Problem details:
Go over the data and copy out each line with "positive" in it.

------------

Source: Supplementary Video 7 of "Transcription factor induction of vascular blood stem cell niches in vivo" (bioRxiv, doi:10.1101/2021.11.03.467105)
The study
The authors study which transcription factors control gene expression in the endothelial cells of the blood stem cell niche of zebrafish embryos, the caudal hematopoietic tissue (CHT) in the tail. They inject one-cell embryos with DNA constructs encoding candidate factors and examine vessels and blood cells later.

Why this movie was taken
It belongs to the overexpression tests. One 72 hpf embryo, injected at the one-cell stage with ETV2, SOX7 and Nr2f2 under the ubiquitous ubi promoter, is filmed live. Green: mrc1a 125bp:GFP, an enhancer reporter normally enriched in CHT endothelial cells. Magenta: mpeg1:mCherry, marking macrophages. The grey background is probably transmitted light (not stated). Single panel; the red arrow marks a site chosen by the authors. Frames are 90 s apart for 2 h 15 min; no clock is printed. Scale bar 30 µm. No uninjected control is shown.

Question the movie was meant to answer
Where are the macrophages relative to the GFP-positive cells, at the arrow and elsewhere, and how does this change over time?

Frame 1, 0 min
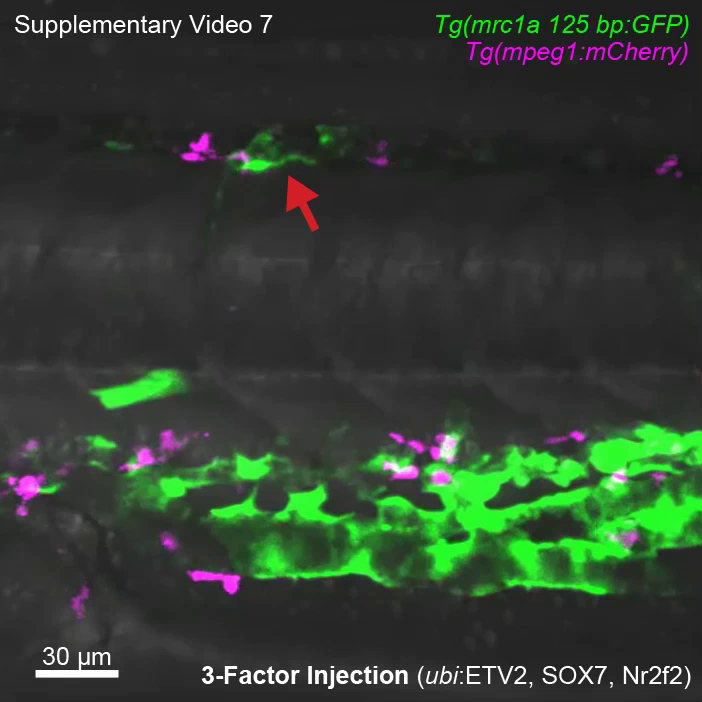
The caudal hematopoietic tissue is a venous plexus in the ventral tail, where blood stem cells lodge in pockets formed by endothelial cells and macrophages patrol in and around the vessels. ETV2 is an Ets factor that drives endothelial fate, SOX7 is a SoxF vascular factor, and Nr2f2 favours venous identity. Driving all three from the ubi promoter tests whether they can switch on the niche enhancer outside its usual home. Injected DNA is normally inherited mosaically, so scattered responding cells would be expected.

At the start, mrc1a:GFP is strong in the plexus, whose endothelial cells enclose unlabelled spaces, probably lumens and blood cell pockets. A separate GFP-positive cluster lies far dorsally at the arrow, near the level of the dorsal longitudinal vessel, with a thin process and a faint strand running ventrally, perhaps along an intersegmental vessel. The blunt-ended oblique cell above the plexus is probably a muscle fibre, so reporter activity alone does not prove endothelial identity.

Macrophages gather along the dorsal plexus and its near end, and a few lie dorsally. One overlaps the arrowed cluster and another sits beside it. Overlap could mean contact, engulfed GFP or cells at different depths; later movement should help distinguish these.

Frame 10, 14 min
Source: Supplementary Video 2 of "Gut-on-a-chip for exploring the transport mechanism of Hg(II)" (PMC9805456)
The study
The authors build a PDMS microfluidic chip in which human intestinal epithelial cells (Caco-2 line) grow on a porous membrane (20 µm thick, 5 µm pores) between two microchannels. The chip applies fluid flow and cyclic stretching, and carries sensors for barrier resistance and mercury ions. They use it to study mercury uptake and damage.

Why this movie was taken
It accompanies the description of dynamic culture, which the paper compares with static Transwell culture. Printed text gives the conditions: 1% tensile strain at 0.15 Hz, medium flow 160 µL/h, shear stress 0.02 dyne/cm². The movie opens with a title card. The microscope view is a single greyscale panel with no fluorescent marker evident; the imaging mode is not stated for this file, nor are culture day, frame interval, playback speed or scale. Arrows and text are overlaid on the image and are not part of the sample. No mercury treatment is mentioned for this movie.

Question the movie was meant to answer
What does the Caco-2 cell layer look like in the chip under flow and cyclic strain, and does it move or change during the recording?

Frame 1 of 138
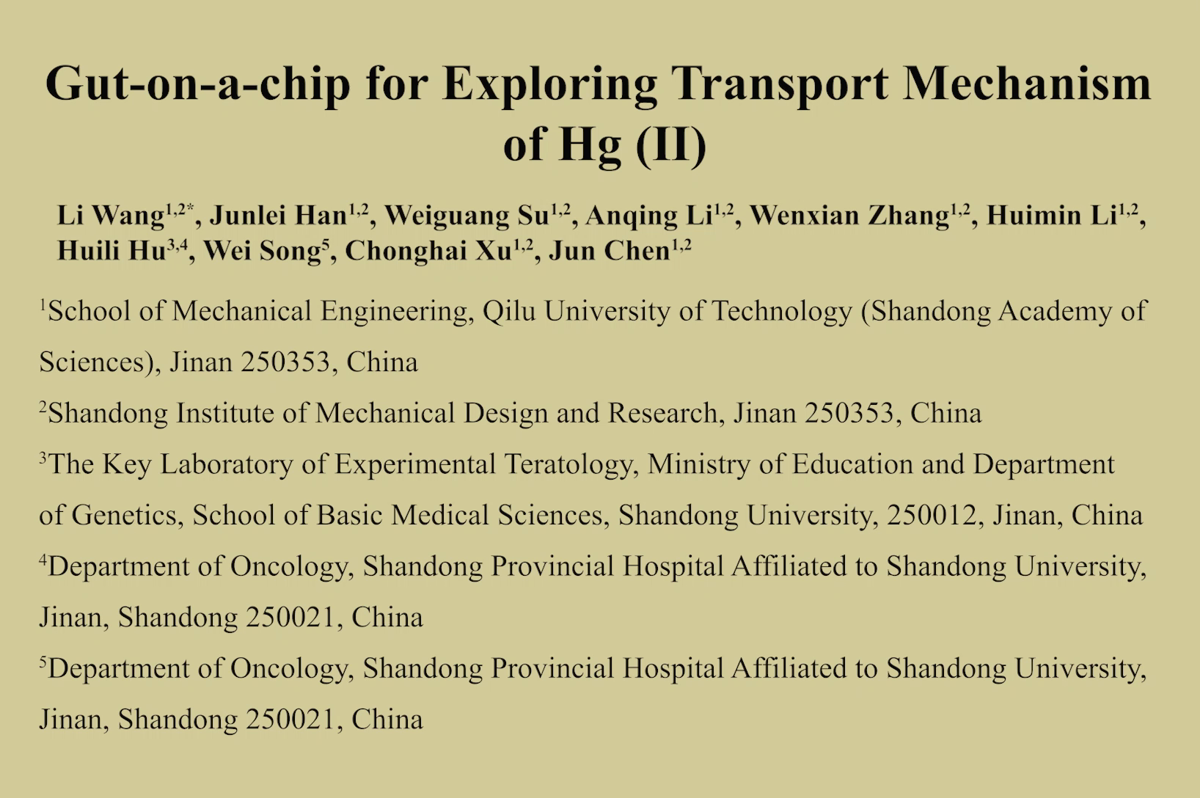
Caco-2 cells come from a human colon tumour, yet once confluent they stop dividing and differentiate into a polarised layer resembling the absorptive lining of the small intestine. In other cultures, tight junctions seal neighbouring cells near their apical side, adherens junctions and actin couple them mechanically, and microvilli with transporters develop on the apical surface. Solutes, including mercury ions, must then pass through the cells or between them, so junction integrity and membrane transport together set what crosses.

In this chip the layer sits on a porous membrane between two channels. Flow renews medium and shears the cells very gently, while stretching imitates gut motility: at 0.15 Hz each cycle lasts about 6.7 seconds, and 1% strain would lengthen a 20 µm cell by only about 0.2 µm. The cells should feel this through their membrane adhesions and junctions; elsewhere, such cues speed Caco-2 polarisation and can promote villus-like folding. The movie asks whether the layer stays continuous and attached, and whether it moves passively with its support or changes itself.

No cells are visible yet, only the title card, so confluence, differentiation and barrier state remain unknown. Without mercury mentioned, I would treat what follows as a baseline culture.

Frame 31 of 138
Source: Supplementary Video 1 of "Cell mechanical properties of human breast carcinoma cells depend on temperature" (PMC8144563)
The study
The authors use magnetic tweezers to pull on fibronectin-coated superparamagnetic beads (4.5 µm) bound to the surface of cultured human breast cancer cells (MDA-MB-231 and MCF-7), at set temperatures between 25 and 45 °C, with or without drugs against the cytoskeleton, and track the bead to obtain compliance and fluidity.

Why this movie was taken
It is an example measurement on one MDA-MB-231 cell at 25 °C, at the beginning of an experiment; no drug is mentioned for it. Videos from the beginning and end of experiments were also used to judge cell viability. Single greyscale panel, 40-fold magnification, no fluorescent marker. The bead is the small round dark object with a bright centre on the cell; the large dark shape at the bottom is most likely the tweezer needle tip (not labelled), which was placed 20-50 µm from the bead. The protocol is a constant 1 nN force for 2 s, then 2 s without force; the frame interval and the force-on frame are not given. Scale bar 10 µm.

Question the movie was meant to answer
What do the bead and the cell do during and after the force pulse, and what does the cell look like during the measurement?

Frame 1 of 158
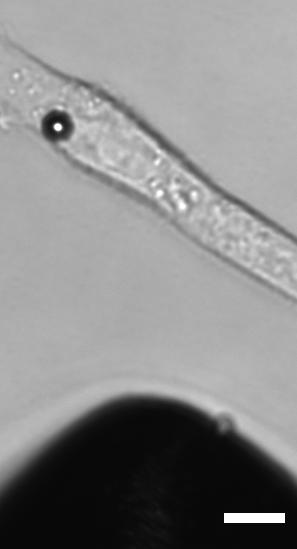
The cell is a living MDA-MB-231 breast cancer cell, stretched into the spindle shape typical of this mesenchymal-like line, and it carries a magnetic bead through which its mechanics will be tested. Fibronectin on the bead is a ligand for integrins, and in other work bound integrins recruit talin and vinculin, which couple them to the actin cortex. A pull on the bead therefore loads the adhesion, the cortex and the deeper cytoskeleton together. Actin crosslinks and myosin tension resist the pull elastically, while crosslink turnover and filament sliding let the network flow. Creep during the 1 nN pulse should report compliance and fluidity, and recoil afterwards should show how much deformation was stored rather than dissipated.

At this moment the bead sits over the cell body, close to the margin facing the probable needle tip, which lies roughly 45 µm away. The margin beside it shows no drawn-out tether or bulge, so the cell is probably still unloaded, though one frame cannot establish that. The smooth oval region next to the bead is probably the nucleus, with refractile granules, likely vesicles or lipid droplets, clustered beyond it. The cell has intact, smooth edges without blebs, consistent with viability.

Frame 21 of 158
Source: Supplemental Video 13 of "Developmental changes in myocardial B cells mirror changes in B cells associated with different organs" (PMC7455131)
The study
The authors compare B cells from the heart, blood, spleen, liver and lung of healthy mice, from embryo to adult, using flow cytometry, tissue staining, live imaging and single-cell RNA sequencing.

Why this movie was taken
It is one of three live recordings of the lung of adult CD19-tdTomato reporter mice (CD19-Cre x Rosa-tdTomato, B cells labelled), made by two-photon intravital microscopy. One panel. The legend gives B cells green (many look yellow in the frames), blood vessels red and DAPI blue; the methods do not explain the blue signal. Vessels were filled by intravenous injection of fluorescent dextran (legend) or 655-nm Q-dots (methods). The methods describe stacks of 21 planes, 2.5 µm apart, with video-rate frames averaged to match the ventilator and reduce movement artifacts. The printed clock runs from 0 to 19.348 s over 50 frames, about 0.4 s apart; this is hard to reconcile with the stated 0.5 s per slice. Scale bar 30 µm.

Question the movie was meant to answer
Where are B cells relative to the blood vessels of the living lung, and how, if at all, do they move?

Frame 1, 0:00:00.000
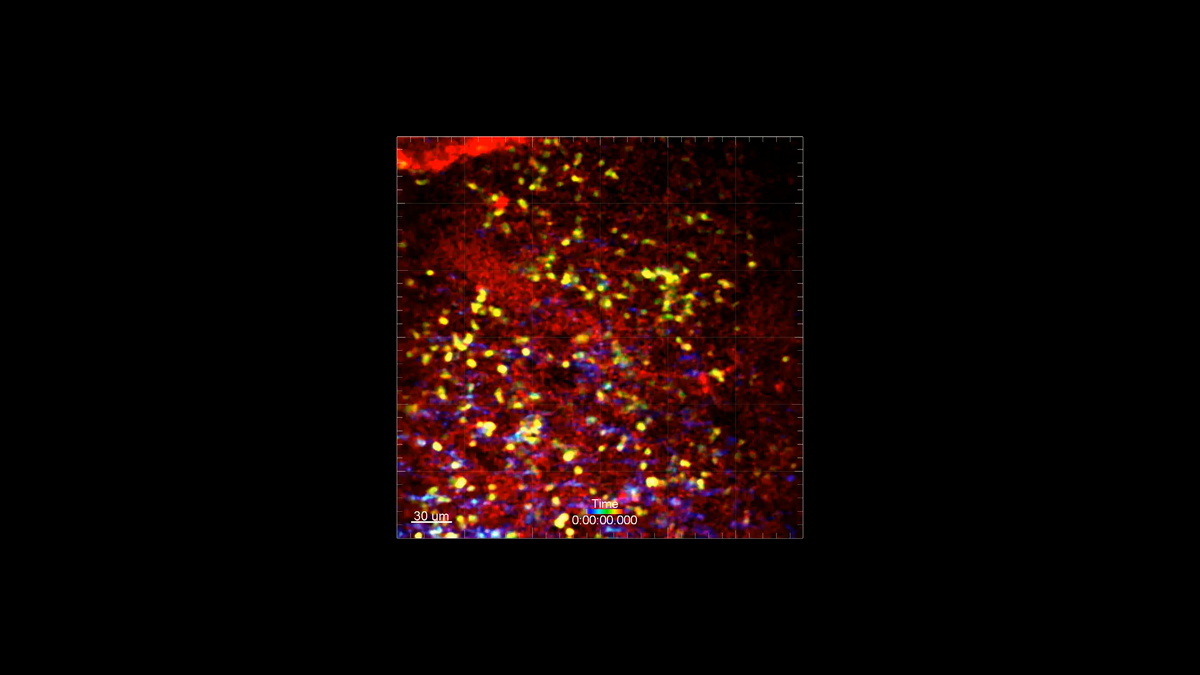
The living lung is a gas-exchange surface in which thin alveolar walls carry a dense mesh of capillaries, fed and drained by larger vessels. Many lung capillaries are no wider than a neutrophil, so in other studies neutrophils stop, elongate and move on, forming a "marginated" pool (PMC13419584); B cells, somewhat smaller, may be held up in a similar way. In this mouse, CD19-Cre switches on tdTomato in B cells, and an injected tracer fills the plasma. The recording asks whether B cells are carried by flow, crawl, or stay put, and whether they sit inside vessels or in tissue.

At the start, B cells are abundant and widely dispersed through the finely perfused parenchyma. Most are compact bodies roughly 5-8 µm across, as expected for lymphocytes; some are elongated, perhaps squeezed in capillaries, and several lie in small groups. One large, tracer-filled vessel crosses a corner, with no clear B cells in its lumen. Near it, a dimmer, smooth, tracer-rich band almost free of B cells is probably another broad vessel, out of focus. Fast-flowing cells could be lost from both in frame averaging. Darker patches are probably airspace or poorly sampled depth. Many B cells also show signal in the vessel channel, but tdTomato spillover or overlap in depth could produce this, so it does not prove they are intravascular. The DAPI-assigned signal is partly fibrous, so collagen may contribute. Motion cannot be judged yet.

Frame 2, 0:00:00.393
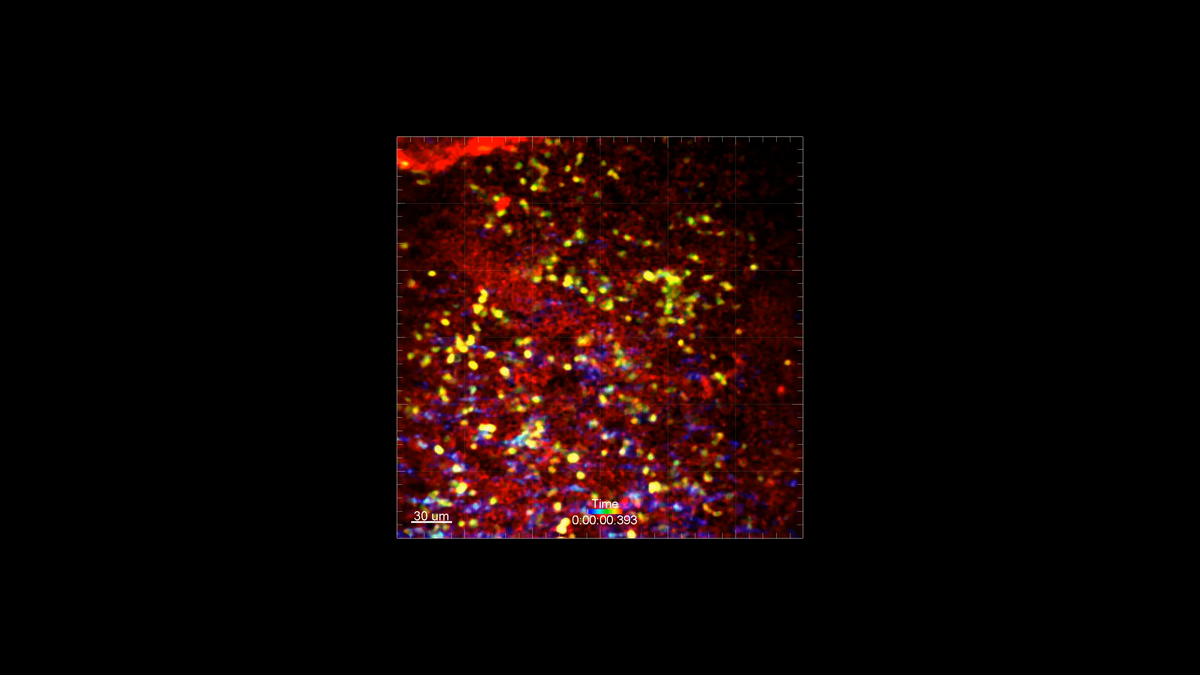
Most B cells are holding their places in the lung while the tissue carries them. Across the parenchyma they shift together by about 1.5-4 µm, more at the deeper-stained end of the field than near the large vessel, and keep their groupings. Small tracer-filled structures shift the same way, so ventilation or the heartbeat is probably moving and slightly stretching the tissue. Crawling cannot explain this: lymphocytes in other tissues migrate at roughly 5-15 µm/min, about 0.1 µm or less over this interval.

A minority behave differently. In the lower parenchyma, a few bright B cells are missing from where the shared shift should have put them, and others appear where none was evident. Some are probably being carried through capillaries by blood, but moving in or out of the imaged depth would look the same, and two frames cannot link them reliably. The stationary majority fits retention, either inside capillaries or in tissue.

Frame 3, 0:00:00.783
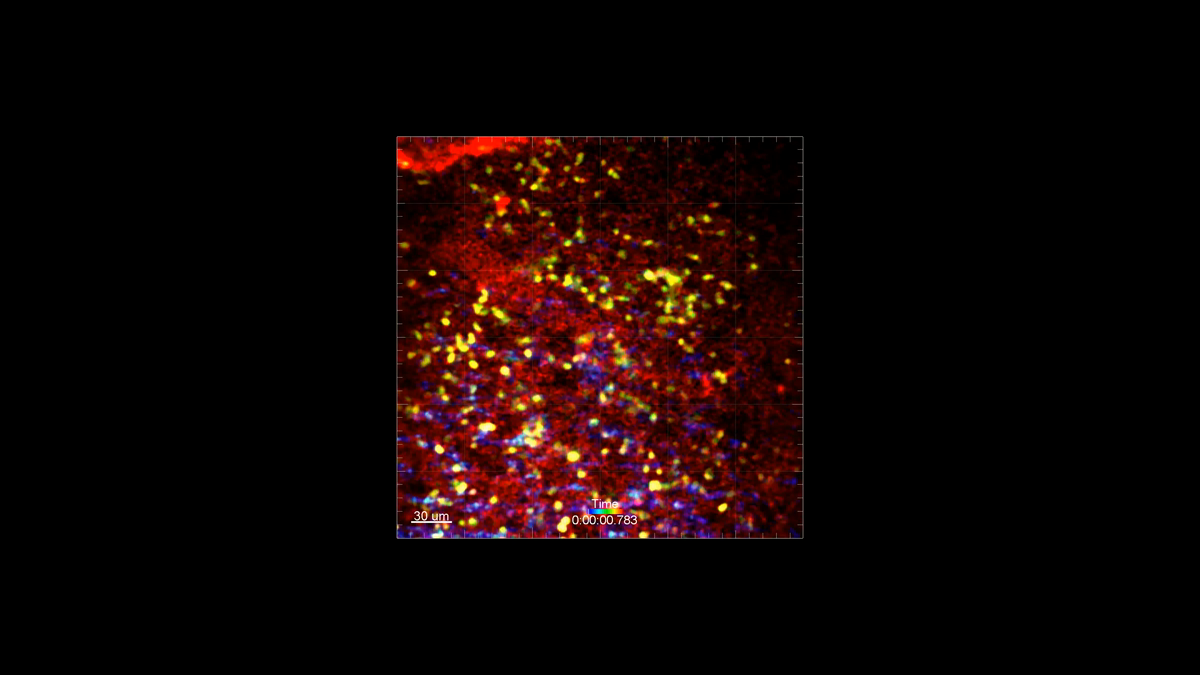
Most B cells stay where they were in the lung, and the tissue has nearly stopped moving. The bright B cells keep their spacing and shift by no more than about 1 µm, less than in the previous interval. This supports ventilation or the heartbeat as the cause of the earlier shared displacement, and retention for most cells.

Against this steadier background, turnover of a few B cells is easier to see. In the lower parenchyma, a compact bright cell appears beside a neighbour that has not moved, another appears near the field's lower edge, and two orange-toned spots that were absent in the first frame and present in the second have already gone, while the B cells next to them remain. A visit of under 0.8 s is too fast for crawling, so these changes probably reflect transport by blood, although individual cells cannot be linked and small changes in depth remain possible. Faint streaks in the same region, up to about 20 µm long, keep the place they had in the first frame, so they are better read as dim, standing B-cell or tissue signal than as cells passing along a capillary.

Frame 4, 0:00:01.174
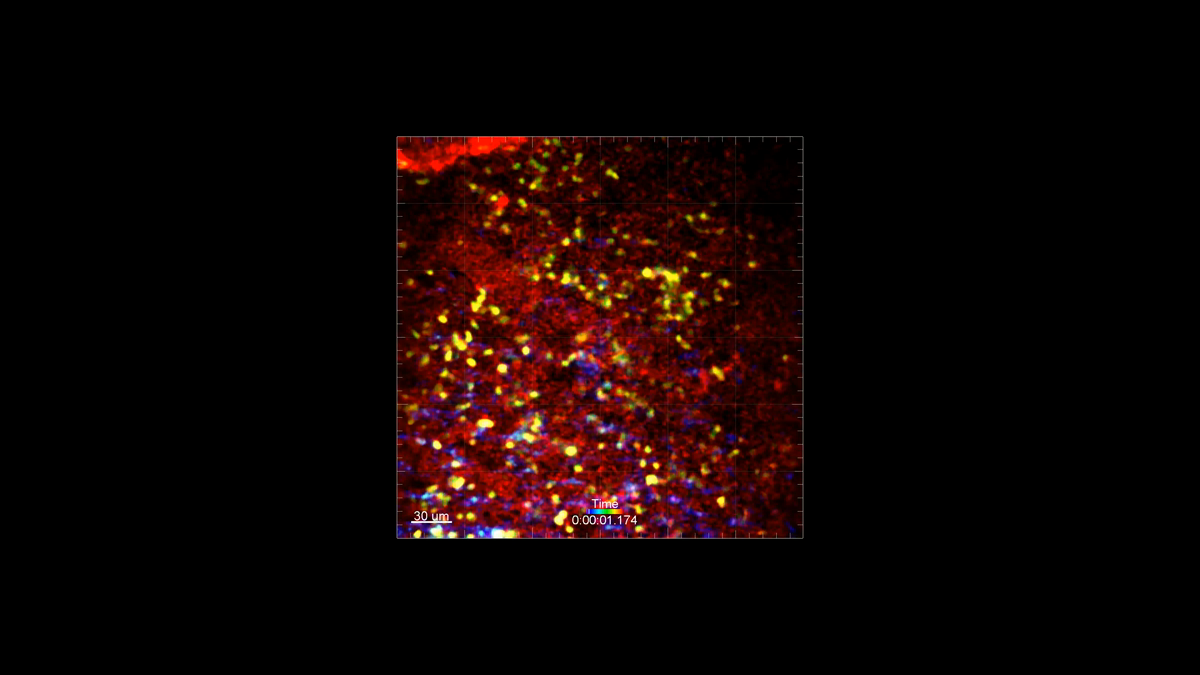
Breathing or the heartbeat is probably moving the lung again, and most B cells ride with it. Bright B cells keep their neighbours while shifting toward the large vessel, by about 1.5 µm close to it, about 2 µm mid-field and about 4 µm at the far edge, which brings the lung back to within about 1.5 µm of where it began. A swing out and back within 1.2 s is what a respiratory or cardiac cycle would produce. The gradient means the tissue between is slightly compressed, by roughly 2%, rather than sliding as a block. B cells keeping their places in deforming tissue further supports retention, but does not show whether they sit inside capillaries or outside them.

The bright B cells that now crowd the field's far edge were probably brought into view by this shift, so they are not evidence of flow. Some local changes remain: a clustered group of B cells has lost its brightest part while neighbouring bright cells persist, and a few isolated spots have come or gone. Brief passage in blood could explain these, but so could a change in depth as the tissue deforms.

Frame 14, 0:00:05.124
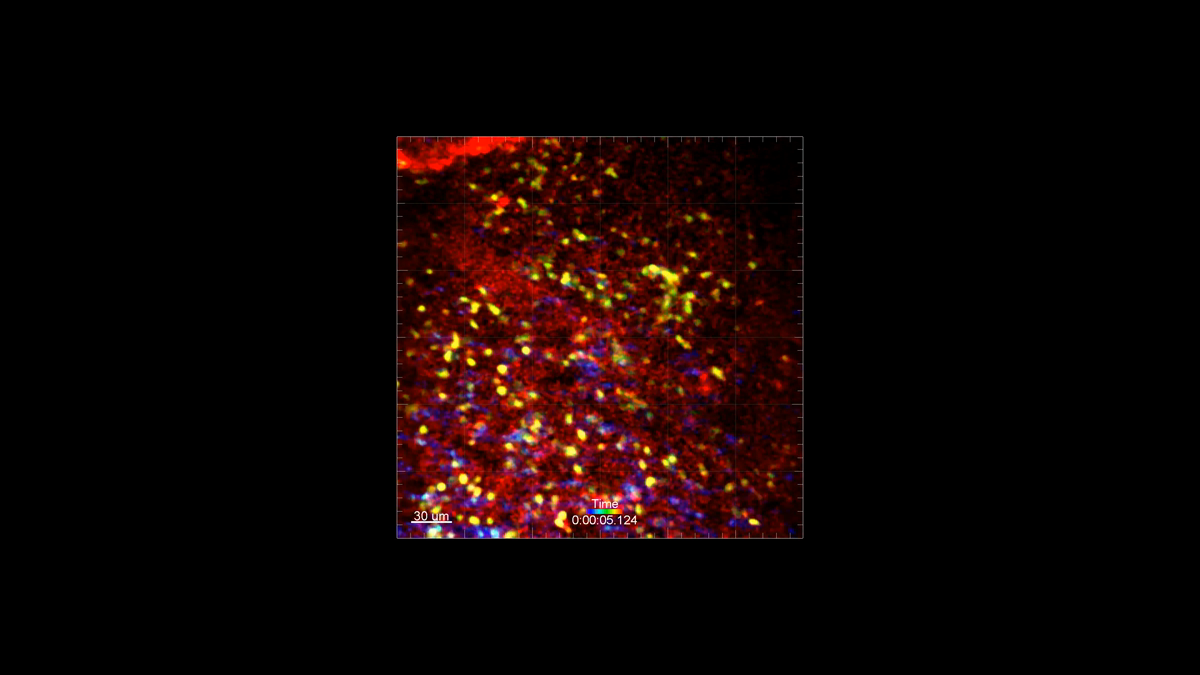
The lung now shows two B-cell behaviours side by side: long retention and turnover within seconds. The tissue has been swinging back and forth about every 1.3 s, as sampled here, and is again within about 1 µm of its position four seconds ago, so cells can be compared directly. Many B cells remain in place, including single round cells mid-field and the branching group in the upper parenchyma.

Among them, in the lower parenchyma, the brightest elongated body left at about 2.4 s and a large bright clump has gone, while separate B cells now occupy nearby sites. A compact cell beside a retained neighbour has stayed bright for about 3.5 s, drifting only about 2 µm, and another that appeared lower down has held for about 0.8 s. This stop-and-go exchange probably reflects B cells carried by blood and pausing in capillaries, as marginated neutrophils do. Unchanged neighbours make a depth shift less likely, though entry paths are not resolved.

Free passage may also be visible. Over the smooth, tracer-rich band near the large vessel, dim spots the size of B cells appeared at about 2.0 and 2.4 s, most of them for a single frame, as expected if B cells are swept through a broader vessel too fast to be followed.

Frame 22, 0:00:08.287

------------

Written solution:
Where are the macrophages relative to the GFP-positive cells, at the arrow and elsewhere, and how does this change over time?
At the start, mrc1a:GFP is strong in the plexus, whose endothelial cells enclose unlabelled spaces, probably lumens and blood cell pockets. A separate GFP-positive cluster lies far dorsally at the arrow, near the level of the dorsal longitudinal vessel, with a thin process and a faint strand running ventrally, perhaps along an intersegmental vessel. The blunt-ended oblique cell above the plexus is probably a muscle fibre, so reporter activity alone does not prove endothelial identity.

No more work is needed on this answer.